** Opening Material provided block **

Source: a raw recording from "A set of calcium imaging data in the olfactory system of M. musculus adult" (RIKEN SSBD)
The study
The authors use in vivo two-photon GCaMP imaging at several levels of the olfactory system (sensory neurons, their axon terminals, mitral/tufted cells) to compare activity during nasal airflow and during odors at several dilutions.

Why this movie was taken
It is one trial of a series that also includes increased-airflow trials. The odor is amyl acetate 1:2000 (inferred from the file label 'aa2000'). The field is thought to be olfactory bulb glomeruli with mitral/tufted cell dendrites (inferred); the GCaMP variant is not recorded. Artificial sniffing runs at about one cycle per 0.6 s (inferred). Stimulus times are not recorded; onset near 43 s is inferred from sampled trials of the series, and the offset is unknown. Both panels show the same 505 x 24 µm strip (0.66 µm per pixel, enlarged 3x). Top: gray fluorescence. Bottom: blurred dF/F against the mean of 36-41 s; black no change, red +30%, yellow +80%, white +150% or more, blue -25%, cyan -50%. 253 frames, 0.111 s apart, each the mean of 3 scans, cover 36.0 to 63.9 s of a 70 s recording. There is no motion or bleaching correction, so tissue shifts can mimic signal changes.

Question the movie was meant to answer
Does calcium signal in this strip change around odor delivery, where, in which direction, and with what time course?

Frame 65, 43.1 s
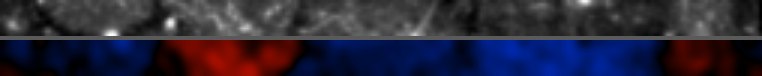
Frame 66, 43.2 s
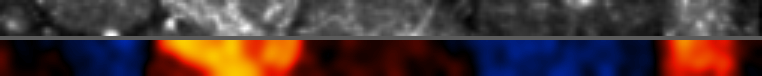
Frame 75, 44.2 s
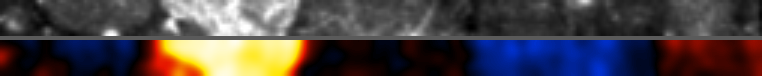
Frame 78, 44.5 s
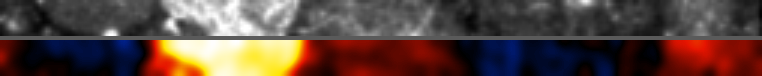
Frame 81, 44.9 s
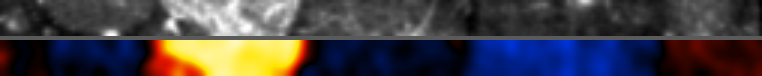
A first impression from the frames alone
Odor suppression keeps a fixed depth while both excited glomeruli adapt, and lifts before the neighbor's calcium has cleared. Frames and notes: the broad domain steps to about 8% below baseline (sniff-averaged) and stays near 8-9% low. Over the same time the neighbor falls from about 120% to 55%, and the far-end domain goes from nearly 60% to almost nothing. At 55.3 s the broad domain is already slightly above baseline while the neighbor is still about 23% up. Inference: inhibition driven in proportion to these two glomeruli should weaken with them. A constant depth fits better with reduced sensory input while odor is present, for example receptor antagonism or loss of airflow drive, or with inhibition from unseen glomeruli or a saturated inhibitory circuit. Calcium is an imperfect proxy for output, and the early release could simply mean the neighbor's spiking had already stopped.

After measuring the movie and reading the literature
Odor dims one bulb region by steady amount
In one 12-second odor trial, one part of a mouse's olfactory bulb stayed dimmed by a nearly constant amount, and its sniff-by-sniff signal shrank by about 30%, while a strongly activated region nearby lost about half of its response; ordinary saturating inhibition explains this as well as a fixed odor effect does, and the cause was not tested.

This rests on one odor trial, with no repeat, no other dilution, no sensory-input recording and no blocker. What follows describes that trial; the cause is untested.

Dendritic signals in this bulb follow each sniff even before odor. When amyl acetate arrives near 43.1 s, the neighbor more than doubles its resting signal and the far-end domain flashes and fades. The broad domain does the opposite. Its mean sits at -8.4, -8.5 and -8.6% in the three thirds of the odor, and the gray panel gives the same flat course. Meanwhile the neighbor falls from 113 to 50%. The broad domain's sniff modulation drops about 30% and returns afterwards, in five of five sub-columns. The middle domain's modulation barely changes, so the air pump has not simply weakened.

Several results narrow the claim. Only one of the two suppressed domains is flat; the rounded glomerulus tends to deepen, as does one of the broad domain's five sub-columns. The broad domain sagged about 3% before odor, so the step is nearer 5%. If a quarter of the middle domain's fading signal leaked into it, the true suppression would be weakening, although the dark stripe between them shows no such leak. And the release is not early: the neighbor's remaining signal is a 0.43 s tail, and its inferred drive ends in the same sniff in which the broad domain recovers.

Does a flat depth rule out inhibition by the excited glomeruli? It disfavors inhibition proportional to the neighbor's mean calcium: the predicted weakening would have been visible, and the same measure finds a decline in this domain in the airflow trial. But inhibition that saturates fits as well as an on-off odor step (18 odor sniffs). The neighbor's sniff-locked drive even grows while its mean falls. The original inference toward sensory suppression is thus allowed, not favored.

In the airflow trial the broad domain is excited together with the neighbor. Neighbor activity does not guarantee suppression, but airflow drives the broad domain directly, so this does not decide.

Suppressed glomeruli are well known. PMC8059884, the nearest paper opened, finds suppressed calcium mostly matched by reduced glutamate; PMC8578712 finds suppression surviving GABA-B block; PMC11908152 finds it growing sigmoidally with excitation. What remains new is a single within-trial comparison. The likely source paper could not be opened.

Imaging this domain's sensory terminals across dilutions, with glomerular inhibition blocked, would decide.

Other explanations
1. Reduced sensory drive in this domain (odor inhibiting its receptor neurons or their airflow response), about 25%. For: a step fits, sniff amplitude falls, the domain is airflow-driven, PMC8059884. Against: nothing in this movie favors it over saturating inhibition; PMC8578712 argues against a GABA-B presynaptic source, though not against receptor inhibition.
2. Suppression that really weakens but is levelled by a decaying haze or by drift, about 12%. For: leak of a quarter of the middle-domain signal is enough; drift is real. Against: the dark stripe next to the broad domain shows no positive transient, and sniff amplitude is flat in all thirds.
3. Inhibition linear in the neighbor's calcium, about 7%. Against: slope and sniff-mean BIC. For: steep pre-odor drift would allow it, though the post-odor return contradicts that line.
4. Inhibition by the neighbor's sniff-locked drive, included in the main explanation: that deconvolved modulation rises 0.50 to about 0.9 while the mean drive falls 39%, so the premise that the driver weakens holds only for the mean.
5. Focus change, bleaching or weaker nasal flow, together about 6%. Against: sharp reversible steps in one domain, middle-domain sniff amplitude nearly unchanged, in-plane shifts <=0.4 display px. Z motion untestable.

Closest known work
Nearest: PMC8059884 (opened passages). Same: M/T suppression and adapting excitation over repeated inhalations, glutamate and calcium together. Differs: 2-4 s odors, and the passages read do not test suppression depth against a neighbor's adaptation.
PMC8578712 (opened passages): M/T tuft suppression persists under GABA-B block, lost with APV+NBQX. Same phenomenon, with the pharmacology lacking here.
PMC11908152 (opened passages): suppression correlates with excitation across concentrations, sigmoidal. Differs: across concentrations, not within a trial.
PMC7335155 (opened passages): sensory-neuron antagonism in mixtures; mentions inhibitory responses in glomeruli.
PMC6367436 (opened passages): sparse lateral inhibition. PMC6597857 (opened passages): detecting suppression depends on ongoing activity. PMC4219419 (opened, search terms not found). PMC4585128 (search result only): habituation after 30 s odor.
Left as new: only a within-trial, 12 s comparison of a flat suppression with an adapting neighbor, in one trial, fitted equally by known saturating inhibition.

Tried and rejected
Early release as mechanistic evidence: rejected (indicator tail 0.43 s, same sniff). Step as uniquely best model: rejected, saturating neighbor models tie. Constancy as a general rule: rejected; the rounded glomerulus deepens in color (-0.0016/s, CI -0.0032 to -0.0001), not significantly in gray (-0.0028/s, CI -0.0061 to +0.0005).
Processing as cause: 3-scan averaging (0.111 s) resolves the 0.6 s sniff; the 4 um color blur cannot carry the neighbor's signal about 120 um to the broad domain, and the gray panel (lightly smoothed, not in dF/F color) gives the same result. The undisclosed detector offset changes percentages, not the flatness or the 30% ratio. The 28 s excerpt with a drifting 5 s baseline does affect absolute depth and leaves drift uncertain. A single 24 um strip hides other glomeruli.
Also: no duplicate frames, in-plane shift <=0.4 px; about 0.2% saturated neighbor pixels in one frame; within-odor correlation broad-neighbor r=0.22, far r=0.10; far coefficient -0.059, CI -0.144 to +0.024. First color scale fitted poorly, replaced.

** Closing Material provided block **

*What is expected*:
Each line above from the one containing "Why this movie was taken" through the one containing "Frame 81, 44.9 s" is to be returned verbatim. Nothing else, and no pictures.

*Your solution*:
Why this movie was taken
It is one trial of a series that also includes increased-airflow trials. The odor is amyl acetate 1:2000 (inferred from the file label 'aa2000'). The field is thought to be olfactory bulb glomeruli with mitral/tufted cell dendrites (inferred); the GCaMP variant is not recorded. Artificial sniffing runs at about one cycle per 0.6 s (inferred). Stimulus times are not recorded; onset near 43 s is inferred from sampled trials of the series, and the offset is unknown. Both panels show the same 505 x 24 µm strip (0.66 µm per pixel, enlarged 3x). Top: gray fluorescence. Bottom: blurred dF/F against the mean of 36-41 s; black no change, red +30%, yellow +80%, white +150% or more, blue -25%, cyan -50%. 253 frames, 0.111 s apart, each the mean of 3 scans, cover 36.0 to 63.9 s of a 70 s recording. There is no motion or bleaching correction, so tissue shifts can mimic signal changes.

Question the movie was meant to answer
Does calcium signal in this strip change around odor delivery, where, in which direction, and with what time course?

Frame 65, 43.1 s
Frame 66, 43.2 s
Frame 75, 44.2 s
Frame 78, 44.5 s
Frame 81, 44.9 s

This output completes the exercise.